Graph metric

This module defines the SimpleGraph.dist function, which takes pairs of vertices to the length of the shortest walk between them.

Main definitions

• SimpleGraph.dist is the graph metric.

Todo

• Provide an additional computable version of SimpleGraph.dist for when G is connected.

• Evaluate Nat vs ENat for the codomain of dist, or potentially having an additional edist when the objects under consideration are disconnected graphs.

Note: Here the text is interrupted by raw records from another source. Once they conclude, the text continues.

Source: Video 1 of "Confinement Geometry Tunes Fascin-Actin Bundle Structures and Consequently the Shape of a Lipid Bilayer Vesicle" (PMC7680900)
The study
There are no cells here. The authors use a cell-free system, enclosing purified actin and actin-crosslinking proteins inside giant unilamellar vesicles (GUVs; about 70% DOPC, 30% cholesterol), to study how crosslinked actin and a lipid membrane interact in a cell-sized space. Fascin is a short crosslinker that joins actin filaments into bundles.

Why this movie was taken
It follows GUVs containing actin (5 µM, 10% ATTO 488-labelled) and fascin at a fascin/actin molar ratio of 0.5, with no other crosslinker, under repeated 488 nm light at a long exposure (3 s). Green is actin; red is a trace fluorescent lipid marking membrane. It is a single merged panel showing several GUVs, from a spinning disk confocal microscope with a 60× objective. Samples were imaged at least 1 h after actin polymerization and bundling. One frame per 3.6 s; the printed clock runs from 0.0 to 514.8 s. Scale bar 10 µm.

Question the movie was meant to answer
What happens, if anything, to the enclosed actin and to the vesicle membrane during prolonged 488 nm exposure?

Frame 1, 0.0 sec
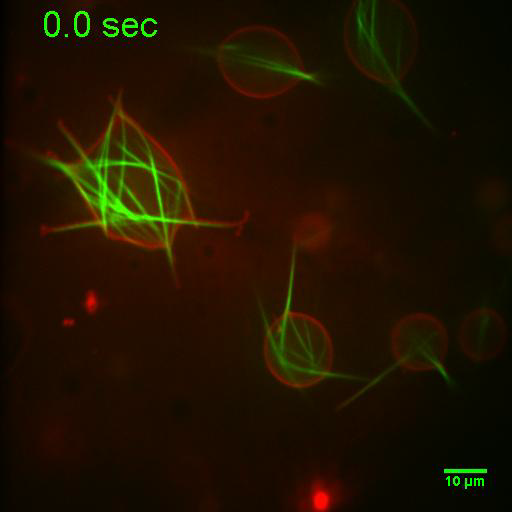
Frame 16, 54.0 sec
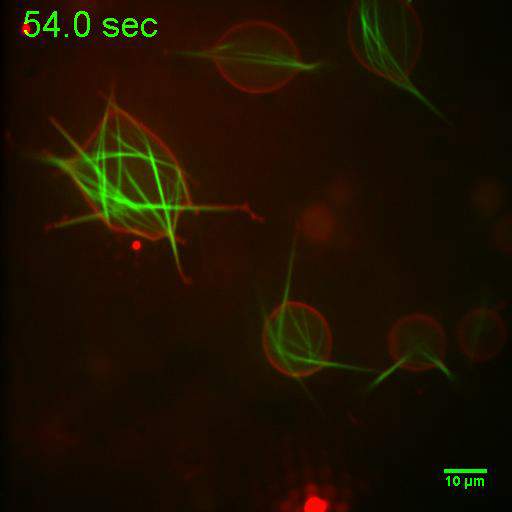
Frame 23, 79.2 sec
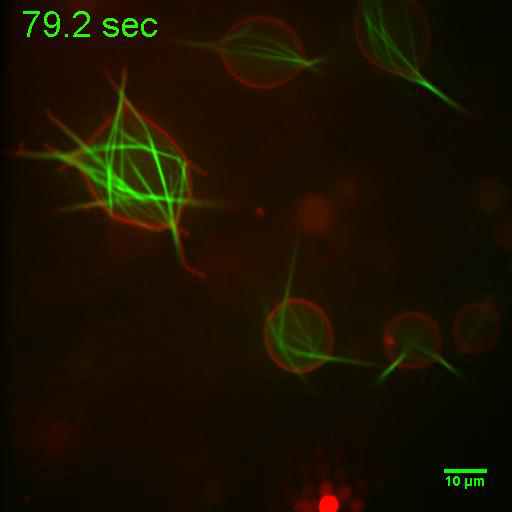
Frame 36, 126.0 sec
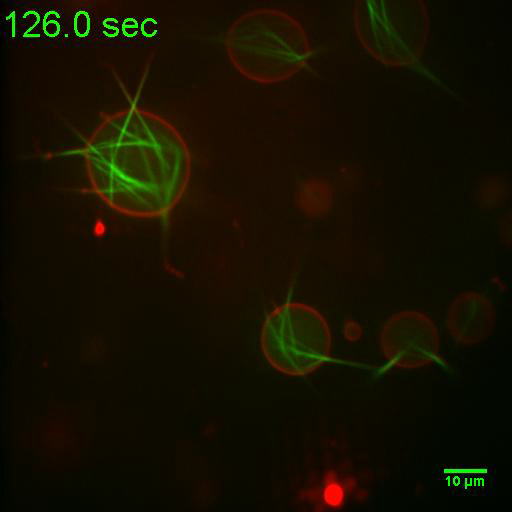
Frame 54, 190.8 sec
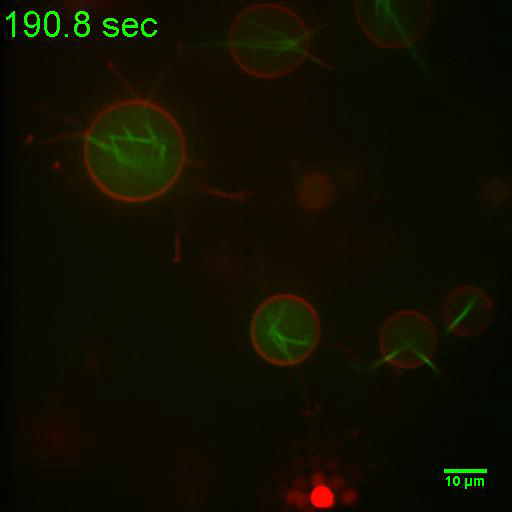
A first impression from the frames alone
The vesicle rounds while its protruding bundles still look straight and stiff, so rounding may be membrane retreat along intact bundles. Seen: between about 68 and 130 s the angular membrane becomes circular. The two apex bundles end up as a straight, actin-filled X outside a smooth contour, and other spikes keep straight actin cores. Many internal struts are still present. The notes favour a weakening scaffold, but soft bundles should buckle under a rounding membrane, and these do not visibly buckle. Inference: the load may be relieved because bundle ends change from tenting the membrane broadly to sitting in narrow membrane tubes, leaving the body free to become spherical. That could follow from a change in the membrane (tension, rigidity or light-driven lipid oxidation) or from loss of bundle-bundle junctions, without softening of individual bundles. Slow tilt is a confounder, although the corner vesicle also loses its taper.

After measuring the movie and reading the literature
Vesicle rounds up before its bundles fully vanish
Under blue light one artificial cell stretched by internal actin rods becomes round while several rods still poke out straight, but over the same minute the rods dim and some bend or break inside, so a weakening skeleton is the likeliest, though untested, cause.

What is missing comes first: nothing here measures bundle stiffness, membrane tension or 3D shape, and bleaching was not separated from actin loss. The cause is therefore inferred, and the observation rests on one vesicle.

Stiff fascin-actin rods hold that vesicle in an angular shape. Under repeated blue exposures it becomes spherical, and the first reader noticed straight, actin-filled rods still sticking out of the round body. This is real. A traced contour shows elongation steady for about a minute, falling from about 72 s, halved at 119 s and at a quarter by 130 s. One apex rod keeps its length of about 33.5 um while more of it lies outside the body, so the membrane does retreat along a standing rod.

'Intact' is where the reading fails. Bundle signal inside the vesicle first drops below 90% at 72 s, like the shape, and is halved at 130 s. One traced rod acquires a bend (11 to 22 degrees), and another thins to about a quarter and is interrupted by frames 36-38. One spike dims in actin at 58-79 s while its lipid stays in focus.

Some measurements go the other way. The left arms stay bright to 119 s. The second rod first straightens, as if unloaded, before it breaks. Tilt could add to the bends. These fit loss of a few struts or junctions as well as general softening.

Nor does the timing generalise. Of two other fascin movies measured, Video 2 is roughly concurrent and Video 4 stays elongated until most bundle signal is gone: a clear shape lead in 0 of 2. The 11 s lead in the main vesicle should not be leaned on.

Against a membrane-only cause, Video 6 keeps its alpha-actinin bundles under 3 s exposures and grows more angular; but its crosslinker differs and it starts nearly round. The paper's statement that light does nothing without actin is similarly weak if those vesicles are already round.

The source prints this moment as the 2-min panel of Figure 1 and attributes reversal to disassembly. The nearest independent paper, PMC8050101, reports light-damaged actin letting deflated vesicles relax. What remains new is only the order of events in one vesicle. I commit to weakening and breakage of the scaffold at about 68%, and rate the finding as ordinary.

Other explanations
1) Loss of junctions or of a few load-bearing struts, without softening of every bundle. FOR: one spike's actin fades at rounding onset; bundle B straightens first, as if unloaded; left arms stay bright; ends change from broad tents to narrow tubes. AGAINST: overall bundle signal falls and A bends. About 18%; may act together with the main cause.
2) Membrane change (tension, rigidity, lipid photo-oxidation) with intact bundles. AGAINST: Video 6 does not round (weak control, see above); the paper states no light effect without actin, also weak if those vesicles are already round. FOR: bundle B straightens first. Not tested directly. About 8%.
3) Rotation, defocus or drift. FOR: some spikes leave focus and the vesicle drifts. AGAINST: corners and elongation go for good, circularity 0.998-0.999 from 187 s. About 4% as full cause; certainly contributes to dimming and projected bends.
4) Bleaching explains all the dimming. AGAINST: bundles separate and haze rises. FOR: Video 6 mean signal falls 123 to 43 with bundles kept, so bleaching is large. About 2%.

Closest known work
PMC7680900 (source, opened): same vesicle and event in Fig. 1, explained as disassembly. PMC8050101 (opened by passages) is the nearest independent paper: raised laser power depolymerises actin by photodamage in deflated GUVs, which lose support and often become flat and round (Fig. 6b). Same: light, actin loss, shape relaxation. Differs: described as cortices; no shape-against-bundle order in the passages read. PMC9538341 (opened by passages): review on light, reactive oxygen species and actin. PMC4934920 and PMC12709404: seen in search only. LEFT AS NEW: only the timing in one vesicle, deformation halved at 119 s and bundle signal at 130 s, with one rod's length kept as the body retreats.

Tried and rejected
Threshold segmentation and an over-smoothed tracer failed on overlay and were replaced by a check. Jumped traces in a check (A18-20, B32, B38) discarded. The claim that Video 2 repeats the shape lead was withdrawn after re-reading a check: it is roughly concurrent. The claim that rising haze rules out bleaching was weakened, since defocused light can add haze. Right-spike actin loss as sole trigger was not accepted. Searches for lipid photo-oxidation and tube theory gave no close match.

• When directed graphs exist, a directed notion of distance, likely ENat-valued.

Tags

graph metric, distance

Metric

noncomputable def SimpleGraph.dist {V : Type u_1} (G : SimpleGraph V) (u : V) (v : V) : ℕ

The distance between two vertices is the length of the shortest walk between them. If no such walk exists, this uses the junk value of 0.

Equations

• SimpleGraph.dist G u v = sInf (Set.range SimpleGraph.Walk.length)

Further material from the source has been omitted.